Alliant Energy IPL WPL
2026 2027 2028 2029 2026 2027 2028 2029 2026 2027 2028 2029
Generation:
Renewables and energy storage projects $1,055 $1,035 $1,465 $1,495 $625 $830 $625 $1,400 $360 $325 $840 $95
Gas projects 970 1,515 1,135 460 660 1,095 890 400 280 420 245 60
Other 175 125 120 105 70 75 50 45 105 50 70 60
Distribution:
Electric systems 545 540 565 605 275 260 265 270 270 280 300 335
Gas systems 145 135 105 105 80 70 40 40 65 65 65 65
Other 240 230 235 295 45 45 40 60 40 35 35 55
$3,130 $3,580 $3,625 $3,065 $1,755 $2,375 $1,910 $2,215 $1,120 $1,175 $1,555 $670
West Riverside Options- WPL entered into agreements with neighboring utilities that provided them options to purchase a partial ownership interest in West Riverside. Upon exercise of such options and the resulting sales, WPL received proceeds from the sales in 2024. Refer to "Customer Investments" for additional information.
Renewable Tax Credits- IPL and WPL started construction in 2024 and 2025, and currently expect to start construction in the first half of 2026, of certain renewable and energy storage projects, with the intention of preserving the qualification of any renewable tax credits associated with these projects.

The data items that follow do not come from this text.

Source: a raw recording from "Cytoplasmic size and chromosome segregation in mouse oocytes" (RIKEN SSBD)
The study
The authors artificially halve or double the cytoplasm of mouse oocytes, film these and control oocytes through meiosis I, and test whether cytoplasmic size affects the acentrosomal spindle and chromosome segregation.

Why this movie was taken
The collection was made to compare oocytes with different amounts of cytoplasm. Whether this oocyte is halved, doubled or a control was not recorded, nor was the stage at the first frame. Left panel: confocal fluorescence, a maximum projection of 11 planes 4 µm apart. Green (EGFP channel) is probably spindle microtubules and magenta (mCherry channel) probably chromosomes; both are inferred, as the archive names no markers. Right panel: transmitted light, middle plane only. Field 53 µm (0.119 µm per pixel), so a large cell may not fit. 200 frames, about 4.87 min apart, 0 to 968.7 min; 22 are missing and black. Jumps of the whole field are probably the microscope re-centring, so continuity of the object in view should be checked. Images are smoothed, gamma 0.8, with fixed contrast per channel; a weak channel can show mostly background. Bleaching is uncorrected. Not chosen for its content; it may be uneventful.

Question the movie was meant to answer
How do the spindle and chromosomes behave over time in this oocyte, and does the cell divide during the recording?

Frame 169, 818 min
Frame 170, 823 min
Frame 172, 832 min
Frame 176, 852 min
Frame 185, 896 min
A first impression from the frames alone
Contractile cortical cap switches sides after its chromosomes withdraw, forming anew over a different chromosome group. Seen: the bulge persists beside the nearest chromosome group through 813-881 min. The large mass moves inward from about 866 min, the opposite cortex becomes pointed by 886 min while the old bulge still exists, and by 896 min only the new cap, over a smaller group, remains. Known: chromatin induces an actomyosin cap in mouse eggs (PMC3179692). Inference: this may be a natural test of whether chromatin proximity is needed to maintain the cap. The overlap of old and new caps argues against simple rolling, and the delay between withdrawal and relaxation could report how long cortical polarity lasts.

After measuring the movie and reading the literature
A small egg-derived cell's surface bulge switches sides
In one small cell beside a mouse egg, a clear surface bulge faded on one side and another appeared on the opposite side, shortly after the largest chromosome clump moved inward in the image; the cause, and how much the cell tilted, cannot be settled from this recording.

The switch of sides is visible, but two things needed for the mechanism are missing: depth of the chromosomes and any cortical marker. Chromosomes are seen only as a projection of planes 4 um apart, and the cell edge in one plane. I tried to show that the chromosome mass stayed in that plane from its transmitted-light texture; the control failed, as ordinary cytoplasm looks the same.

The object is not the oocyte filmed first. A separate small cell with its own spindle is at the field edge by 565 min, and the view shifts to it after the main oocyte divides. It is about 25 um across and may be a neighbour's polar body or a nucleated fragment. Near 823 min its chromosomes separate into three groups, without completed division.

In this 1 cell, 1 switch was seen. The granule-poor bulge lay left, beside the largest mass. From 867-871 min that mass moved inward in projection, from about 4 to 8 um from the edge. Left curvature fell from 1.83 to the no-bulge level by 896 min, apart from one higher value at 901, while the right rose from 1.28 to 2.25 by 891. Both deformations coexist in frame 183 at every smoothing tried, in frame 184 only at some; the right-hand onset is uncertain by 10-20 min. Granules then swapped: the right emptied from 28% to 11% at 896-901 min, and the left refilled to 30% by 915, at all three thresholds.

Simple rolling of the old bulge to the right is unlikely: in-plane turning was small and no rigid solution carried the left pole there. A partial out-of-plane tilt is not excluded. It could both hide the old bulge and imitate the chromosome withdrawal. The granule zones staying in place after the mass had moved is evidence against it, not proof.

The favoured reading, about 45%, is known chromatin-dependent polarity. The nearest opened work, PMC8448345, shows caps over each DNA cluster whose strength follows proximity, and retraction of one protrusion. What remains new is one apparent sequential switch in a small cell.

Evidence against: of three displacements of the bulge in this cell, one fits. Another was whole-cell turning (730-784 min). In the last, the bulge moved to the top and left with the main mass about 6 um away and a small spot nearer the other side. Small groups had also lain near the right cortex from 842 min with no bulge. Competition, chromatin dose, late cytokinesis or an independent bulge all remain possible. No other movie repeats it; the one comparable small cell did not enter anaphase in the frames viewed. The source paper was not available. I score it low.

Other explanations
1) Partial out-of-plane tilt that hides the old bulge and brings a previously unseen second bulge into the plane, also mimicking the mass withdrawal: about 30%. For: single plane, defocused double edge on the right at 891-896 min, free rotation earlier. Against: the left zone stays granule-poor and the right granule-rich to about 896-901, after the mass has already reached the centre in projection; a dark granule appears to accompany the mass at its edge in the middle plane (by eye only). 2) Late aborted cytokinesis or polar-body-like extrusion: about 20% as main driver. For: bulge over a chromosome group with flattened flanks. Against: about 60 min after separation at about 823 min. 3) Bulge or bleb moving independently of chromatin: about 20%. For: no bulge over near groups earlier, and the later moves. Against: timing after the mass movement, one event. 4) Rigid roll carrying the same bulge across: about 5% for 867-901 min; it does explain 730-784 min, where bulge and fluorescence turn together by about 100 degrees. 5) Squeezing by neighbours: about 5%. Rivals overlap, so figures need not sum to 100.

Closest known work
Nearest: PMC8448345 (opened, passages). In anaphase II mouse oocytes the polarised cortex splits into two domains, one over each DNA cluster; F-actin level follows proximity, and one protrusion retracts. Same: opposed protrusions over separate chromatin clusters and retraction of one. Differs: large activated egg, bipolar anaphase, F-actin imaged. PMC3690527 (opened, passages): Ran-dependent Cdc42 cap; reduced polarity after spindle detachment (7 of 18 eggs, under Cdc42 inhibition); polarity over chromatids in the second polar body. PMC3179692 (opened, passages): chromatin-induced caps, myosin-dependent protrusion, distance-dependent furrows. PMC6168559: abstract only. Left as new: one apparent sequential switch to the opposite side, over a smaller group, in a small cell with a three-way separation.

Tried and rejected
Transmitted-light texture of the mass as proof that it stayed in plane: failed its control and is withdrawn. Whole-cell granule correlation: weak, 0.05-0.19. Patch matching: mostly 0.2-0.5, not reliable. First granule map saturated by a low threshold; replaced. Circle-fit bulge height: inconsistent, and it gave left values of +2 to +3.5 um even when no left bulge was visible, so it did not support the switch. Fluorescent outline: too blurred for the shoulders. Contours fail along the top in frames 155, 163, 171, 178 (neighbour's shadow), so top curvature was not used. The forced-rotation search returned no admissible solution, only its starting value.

Financing Activities -The following items contributed to increased (decreased) financing activity cash flows for 2025 compared to 2024 (in millions):
Alliant Energy IPL WPL
Higher (lower) net proceeds from issuance of long-term debt $857 $245 ($1)

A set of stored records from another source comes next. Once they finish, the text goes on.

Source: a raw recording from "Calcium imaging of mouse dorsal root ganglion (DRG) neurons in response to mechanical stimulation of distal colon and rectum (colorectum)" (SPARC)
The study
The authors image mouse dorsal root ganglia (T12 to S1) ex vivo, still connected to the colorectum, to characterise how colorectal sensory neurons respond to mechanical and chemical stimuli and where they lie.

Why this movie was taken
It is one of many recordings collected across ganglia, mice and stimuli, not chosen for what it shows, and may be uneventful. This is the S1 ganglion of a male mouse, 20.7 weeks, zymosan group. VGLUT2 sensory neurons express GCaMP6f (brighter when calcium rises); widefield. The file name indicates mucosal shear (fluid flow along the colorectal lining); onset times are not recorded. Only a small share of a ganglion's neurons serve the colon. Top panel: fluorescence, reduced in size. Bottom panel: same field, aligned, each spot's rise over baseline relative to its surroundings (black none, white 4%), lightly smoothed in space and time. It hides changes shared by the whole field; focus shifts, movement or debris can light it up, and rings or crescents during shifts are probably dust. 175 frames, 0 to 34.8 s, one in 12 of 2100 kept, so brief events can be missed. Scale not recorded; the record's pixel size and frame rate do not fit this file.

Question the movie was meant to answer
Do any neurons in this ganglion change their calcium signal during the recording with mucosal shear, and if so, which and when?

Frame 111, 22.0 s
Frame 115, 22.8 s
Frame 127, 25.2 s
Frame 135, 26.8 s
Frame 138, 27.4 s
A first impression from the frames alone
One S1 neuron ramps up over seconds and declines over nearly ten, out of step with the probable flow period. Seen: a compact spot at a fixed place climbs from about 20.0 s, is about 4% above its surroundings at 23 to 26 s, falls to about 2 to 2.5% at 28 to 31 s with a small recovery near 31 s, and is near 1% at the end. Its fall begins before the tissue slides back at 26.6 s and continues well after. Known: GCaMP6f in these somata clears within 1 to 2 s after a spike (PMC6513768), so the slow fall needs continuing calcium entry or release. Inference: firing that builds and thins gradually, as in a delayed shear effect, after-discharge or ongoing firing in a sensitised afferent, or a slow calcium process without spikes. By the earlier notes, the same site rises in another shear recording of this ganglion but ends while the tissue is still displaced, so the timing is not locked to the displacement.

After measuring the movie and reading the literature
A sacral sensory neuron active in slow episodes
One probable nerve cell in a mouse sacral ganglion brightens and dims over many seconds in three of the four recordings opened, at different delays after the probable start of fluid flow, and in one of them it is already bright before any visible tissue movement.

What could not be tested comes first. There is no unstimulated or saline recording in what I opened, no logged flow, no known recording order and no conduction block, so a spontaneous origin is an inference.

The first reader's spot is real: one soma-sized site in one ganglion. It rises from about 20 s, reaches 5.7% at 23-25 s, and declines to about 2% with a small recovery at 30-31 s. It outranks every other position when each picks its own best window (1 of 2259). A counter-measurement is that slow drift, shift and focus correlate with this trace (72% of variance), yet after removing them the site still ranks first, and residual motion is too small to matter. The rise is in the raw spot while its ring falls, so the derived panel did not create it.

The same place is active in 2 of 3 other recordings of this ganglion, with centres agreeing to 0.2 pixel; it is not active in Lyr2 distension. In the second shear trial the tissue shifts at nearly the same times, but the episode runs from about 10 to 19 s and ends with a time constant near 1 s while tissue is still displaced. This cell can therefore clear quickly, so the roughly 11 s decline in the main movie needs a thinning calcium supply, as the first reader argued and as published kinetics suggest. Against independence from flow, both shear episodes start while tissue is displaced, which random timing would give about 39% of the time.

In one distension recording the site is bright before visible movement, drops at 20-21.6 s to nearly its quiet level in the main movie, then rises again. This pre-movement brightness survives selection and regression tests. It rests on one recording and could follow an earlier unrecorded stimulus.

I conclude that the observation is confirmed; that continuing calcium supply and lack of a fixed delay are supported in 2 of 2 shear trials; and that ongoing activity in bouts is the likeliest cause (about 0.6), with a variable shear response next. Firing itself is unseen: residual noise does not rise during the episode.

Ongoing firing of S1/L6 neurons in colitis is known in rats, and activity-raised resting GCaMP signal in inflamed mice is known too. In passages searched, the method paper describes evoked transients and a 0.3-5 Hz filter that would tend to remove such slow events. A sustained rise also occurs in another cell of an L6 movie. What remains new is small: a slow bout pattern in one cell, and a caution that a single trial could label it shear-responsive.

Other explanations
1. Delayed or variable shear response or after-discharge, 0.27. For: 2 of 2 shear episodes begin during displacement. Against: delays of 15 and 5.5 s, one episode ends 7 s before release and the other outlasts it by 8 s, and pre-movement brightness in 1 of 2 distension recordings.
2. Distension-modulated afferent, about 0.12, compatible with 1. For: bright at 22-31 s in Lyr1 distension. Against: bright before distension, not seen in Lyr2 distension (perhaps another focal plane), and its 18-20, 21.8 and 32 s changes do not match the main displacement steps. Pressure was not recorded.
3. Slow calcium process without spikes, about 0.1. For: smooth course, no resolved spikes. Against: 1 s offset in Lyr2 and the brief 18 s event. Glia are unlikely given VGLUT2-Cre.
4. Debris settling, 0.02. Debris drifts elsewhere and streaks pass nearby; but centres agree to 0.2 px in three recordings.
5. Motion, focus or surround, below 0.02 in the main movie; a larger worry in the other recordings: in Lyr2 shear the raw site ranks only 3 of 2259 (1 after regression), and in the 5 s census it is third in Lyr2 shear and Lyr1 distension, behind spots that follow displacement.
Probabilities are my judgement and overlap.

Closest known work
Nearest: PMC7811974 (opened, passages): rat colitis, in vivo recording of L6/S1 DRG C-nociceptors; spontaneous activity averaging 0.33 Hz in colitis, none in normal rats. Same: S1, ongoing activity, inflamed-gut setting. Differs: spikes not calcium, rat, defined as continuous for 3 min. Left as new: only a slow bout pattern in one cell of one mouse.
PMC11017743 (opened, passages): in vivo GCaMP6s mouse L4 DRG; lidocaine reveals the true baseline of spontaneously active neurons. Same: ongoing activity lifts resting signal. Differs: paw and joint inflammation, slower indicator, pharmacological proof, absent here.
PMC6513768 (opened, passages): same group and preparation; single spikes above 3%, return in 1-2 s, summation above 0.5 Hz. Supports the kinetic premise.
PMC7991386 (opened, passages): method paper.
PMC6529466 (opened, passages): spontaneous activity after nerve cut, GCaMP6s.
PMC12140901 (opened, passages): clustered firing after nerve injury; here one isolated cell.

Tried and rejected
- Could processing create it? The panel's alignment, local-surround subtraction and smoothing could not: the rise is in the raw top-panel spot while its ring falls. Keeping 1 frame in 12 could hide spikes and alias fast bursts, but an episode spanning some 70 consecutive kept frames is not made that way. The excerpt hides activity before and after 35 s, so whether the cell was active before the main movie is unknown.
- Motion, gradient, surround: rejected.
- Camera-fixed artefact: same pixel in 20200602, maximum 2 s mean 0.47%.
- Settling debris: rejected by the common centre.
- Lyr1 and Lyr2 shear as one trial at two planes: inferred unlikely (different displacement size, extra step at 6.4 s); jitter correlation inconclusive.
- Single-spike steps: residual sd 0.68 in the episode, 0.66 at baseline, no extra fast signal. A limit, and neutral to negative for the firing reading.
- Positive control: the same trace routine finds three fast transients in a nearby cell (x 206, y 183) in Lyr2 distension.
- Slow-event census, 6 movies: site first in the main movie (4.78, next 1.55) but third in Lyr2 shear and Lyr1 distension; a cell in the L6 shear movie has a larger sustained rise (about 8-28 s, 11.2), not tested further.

Lower payments to retire long-term debt 509 200 -
Net changes in the amount of commercial paper outstanding (553) (12) (48)
Higher common stock dividends (29) (159) (11)

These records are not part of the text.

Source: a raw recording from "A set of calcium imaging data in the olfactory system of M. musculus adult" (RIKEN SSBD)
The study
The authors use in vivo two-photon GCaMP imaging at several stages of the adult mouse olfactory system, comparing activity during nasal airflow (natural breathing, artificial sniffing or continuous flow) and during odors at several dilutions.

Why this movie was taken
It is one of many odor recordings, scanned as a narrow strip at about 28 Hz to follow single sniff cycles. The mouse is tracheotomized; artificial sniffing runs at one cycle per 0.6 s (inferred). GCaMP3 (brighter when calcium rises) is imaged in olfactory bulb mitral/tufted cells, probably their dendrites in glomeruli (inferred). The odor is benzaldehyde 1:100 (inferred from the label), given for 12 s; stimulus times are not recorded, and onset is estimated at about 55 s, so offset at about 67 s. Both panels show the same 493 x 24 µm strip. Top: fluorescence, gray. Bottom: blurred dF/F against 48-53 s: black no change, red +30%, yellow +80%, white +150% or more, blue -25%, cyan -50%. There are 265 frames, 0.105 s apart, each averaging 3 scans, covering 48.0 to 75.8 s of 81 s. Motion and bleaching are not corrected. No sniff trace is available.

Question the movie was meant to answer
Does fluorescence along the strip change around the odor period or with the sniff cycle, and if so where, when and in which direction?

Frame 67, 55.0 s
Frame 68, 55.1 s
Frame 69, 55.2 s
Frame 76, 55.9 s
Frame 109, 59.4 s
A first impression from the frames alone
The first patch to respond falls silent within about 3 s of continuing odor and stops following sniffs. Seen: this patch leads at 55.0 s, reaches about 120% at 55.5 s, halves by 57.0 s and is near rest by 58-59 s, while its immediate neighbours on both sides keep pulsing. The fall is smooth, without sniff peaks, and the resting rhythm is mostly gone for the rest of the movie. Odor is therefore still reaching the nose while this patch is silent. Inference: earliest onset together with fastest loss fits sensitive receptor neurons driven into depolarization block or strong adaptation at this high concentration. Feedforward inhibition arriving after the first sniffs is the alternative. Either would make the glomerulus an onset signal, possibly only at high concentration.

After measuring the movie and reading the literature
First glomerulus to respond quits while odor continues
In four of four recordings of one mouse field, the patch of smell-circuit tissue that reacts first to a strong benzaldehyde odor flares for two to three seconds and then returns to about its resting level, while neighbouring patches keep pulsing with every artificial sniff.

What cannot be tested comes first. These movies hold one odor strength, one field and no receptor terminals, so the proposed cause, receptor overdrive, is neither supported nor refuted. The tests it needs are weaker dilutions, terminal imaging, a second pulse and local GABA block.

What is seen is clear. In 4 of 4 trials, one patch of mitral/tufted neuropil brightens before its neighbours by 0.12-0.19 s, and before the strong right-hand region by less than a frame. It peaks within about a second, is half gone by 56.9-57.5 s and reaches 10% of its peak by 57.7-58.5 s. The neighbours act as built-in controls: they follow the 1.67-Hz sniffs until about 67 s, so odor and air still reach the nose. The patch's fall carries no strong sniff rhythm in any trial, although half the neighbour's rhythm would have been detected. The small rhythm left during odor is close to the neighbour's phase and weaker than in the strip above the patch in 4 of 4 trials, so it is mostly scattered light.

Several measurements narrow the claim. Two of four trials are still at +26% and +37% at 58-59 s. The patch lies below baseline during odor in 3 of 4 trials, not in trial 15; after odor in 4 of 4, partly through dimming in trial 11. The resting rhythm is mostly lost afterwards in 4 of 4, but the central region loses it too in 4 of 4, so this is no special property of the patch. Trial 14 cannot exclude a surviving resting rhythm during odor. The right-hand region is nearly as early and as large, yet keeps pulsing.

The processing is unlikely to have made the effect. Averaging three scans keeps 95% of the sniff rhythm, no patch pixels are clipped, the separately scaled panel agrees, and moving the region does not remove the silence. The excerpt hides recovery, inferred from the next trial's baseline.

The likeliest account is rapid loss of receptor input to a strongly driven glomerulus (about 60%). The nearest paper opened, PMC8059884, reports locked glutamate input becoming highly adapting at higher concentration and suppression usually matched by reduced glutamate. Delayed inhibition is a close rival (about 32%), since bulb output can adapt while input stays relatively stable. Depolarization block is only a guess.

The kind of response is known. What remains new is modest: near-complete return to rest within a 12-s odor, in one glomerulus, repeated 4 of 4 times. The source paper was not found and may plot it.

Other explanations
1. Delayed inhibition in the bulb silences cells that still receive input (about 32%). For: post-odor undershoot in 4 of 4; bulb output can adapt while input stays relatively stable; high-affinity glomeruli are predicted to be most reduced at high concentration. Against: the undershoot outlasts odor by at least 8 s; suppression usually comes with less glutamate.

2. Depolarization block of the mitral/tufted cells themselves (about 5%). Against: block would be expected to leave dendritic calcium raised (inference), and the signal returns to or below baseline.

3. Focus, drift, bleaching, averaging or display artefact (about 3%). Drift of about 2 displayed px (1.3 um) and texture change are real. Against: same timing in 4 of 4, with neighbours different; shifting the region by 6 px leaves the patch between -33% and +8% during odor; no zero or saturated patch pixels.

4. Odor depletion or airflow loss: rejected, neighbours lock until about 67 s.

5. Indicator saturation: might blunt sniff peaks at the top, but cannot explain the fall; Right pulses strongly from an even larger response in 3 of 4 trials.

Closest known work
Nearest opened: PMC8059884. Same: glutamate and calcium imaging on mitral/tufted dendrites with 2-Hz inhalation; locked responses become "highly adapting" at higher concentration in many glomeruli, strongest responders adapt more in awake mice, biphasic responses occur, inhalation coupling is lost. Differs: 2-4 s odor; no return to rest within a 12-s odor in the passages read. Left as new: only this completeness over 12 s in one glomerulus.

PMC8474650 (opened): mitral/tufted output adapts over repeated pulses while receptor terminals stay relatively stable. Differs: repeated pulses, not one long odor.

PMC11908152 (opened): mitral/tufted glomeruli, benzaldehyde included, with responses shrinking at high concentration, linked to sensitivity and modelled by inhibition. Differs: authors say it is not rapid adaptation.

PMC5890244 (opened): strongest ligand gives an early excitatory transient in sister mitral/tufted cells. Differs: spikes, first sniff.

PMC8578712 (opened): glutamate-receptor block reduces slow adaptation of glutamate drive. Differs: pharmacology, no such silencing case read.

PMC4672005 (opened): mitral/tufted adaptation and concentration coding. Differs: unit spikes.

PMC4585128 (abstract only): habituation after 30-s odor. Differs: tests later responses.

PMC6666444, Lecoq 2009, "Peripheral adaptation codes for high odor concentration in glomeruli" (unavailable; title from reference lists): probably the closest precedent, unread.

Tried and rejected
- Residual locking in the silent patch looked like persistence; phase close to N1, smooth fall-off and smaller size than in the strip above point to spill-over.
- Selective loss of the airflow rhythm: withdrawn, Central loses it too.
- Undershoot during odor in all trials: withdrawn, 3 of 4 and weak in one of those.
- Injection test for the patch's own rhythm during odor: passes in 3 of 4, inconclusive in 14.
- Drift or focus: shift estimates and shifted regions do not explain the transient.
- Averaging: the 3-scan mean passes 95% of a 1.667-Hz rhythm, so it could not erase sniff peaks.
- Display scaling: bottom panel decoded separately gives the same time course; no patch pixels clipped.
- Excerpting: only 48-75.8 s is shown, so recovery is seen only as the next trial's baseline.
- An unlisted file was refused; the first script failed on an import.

Higher (lower) capital contributions from IPL's and WPL's parent company, Alliant Energy - (40) 25
Other 20 14 5
$804 $248 ($30)
FERC and Public Utility Holding Company Act Financing Authorizations- Under the Public Utility Holding Company Act of 2005, FERC has authority over the issuance of utility securities, except to the extent that a public utility's primary state regulatory commission has retained jurisdiction over such matters. FERC currently has authority over the issuance of securities by IPL. FERC does not have authority over the issuance of securities by Alliant Energy, WPL, AEF or Corporate Services. In January 2026, IPL received authorization from FERC to issue securities in 2026 and 2027 as follows (in millions):
Initial Authorization
Long-term debt securities issuances in aggregate $2,500
Short-term debt securities outstanding at any time (including borrowings from its parent) 400
Preferred stock issuances in aggregate 300
State Regulatory Financing Authorizations- In March 2023, WPL received authorization from the PSCW to have up to $500 million of short-term borrowings and/or letters of credit outstanding at any time through the expiration date of WPL's credit facility agreement. In January 2026, WPL received authorization from the PSCW to issue up to $2.8 billion of long-term debt securities in aggregate in 2026-2028.
Shelf Registrations- Alliant Energy, IPL and WPL have current shelf registration statements on file with the SEC for availability to issue unspecified amounts of securities through December 2026. Alliant Energy's shelf registration statement may be used to issue common stock, debt and other securities. IPL's and WPL's shelf registration statements may be used to issue preferred stock and debt securities.
Common Stock Dividends- Payment of common stock dividends is subject to dividend declaration by Alliant Energy's Board of Directors and is dependent upon, among other factors, regulatory limitations, earnings, cash flows, capital requirements and general financial condition of subsidiaries. Alliant Energy's general long-term goal is to maintain a dividend payout ratio that is competitive with the industry average. Based on that, Alliant Energy's goal is to maintain a dividend payout ratio of approximately 60% to 70% of consolidated earnings from continuing operations. Refer to "Results of Operations" for discussion of expected common stock dividends in 2026.
Common Stock Issuances- Refer to Note 7for discussion of common stock issuances by Alliant Energy in 2024 and 2025, and "Results of Operations" for discussion of expected issuances of common stock in 2026 through 2029.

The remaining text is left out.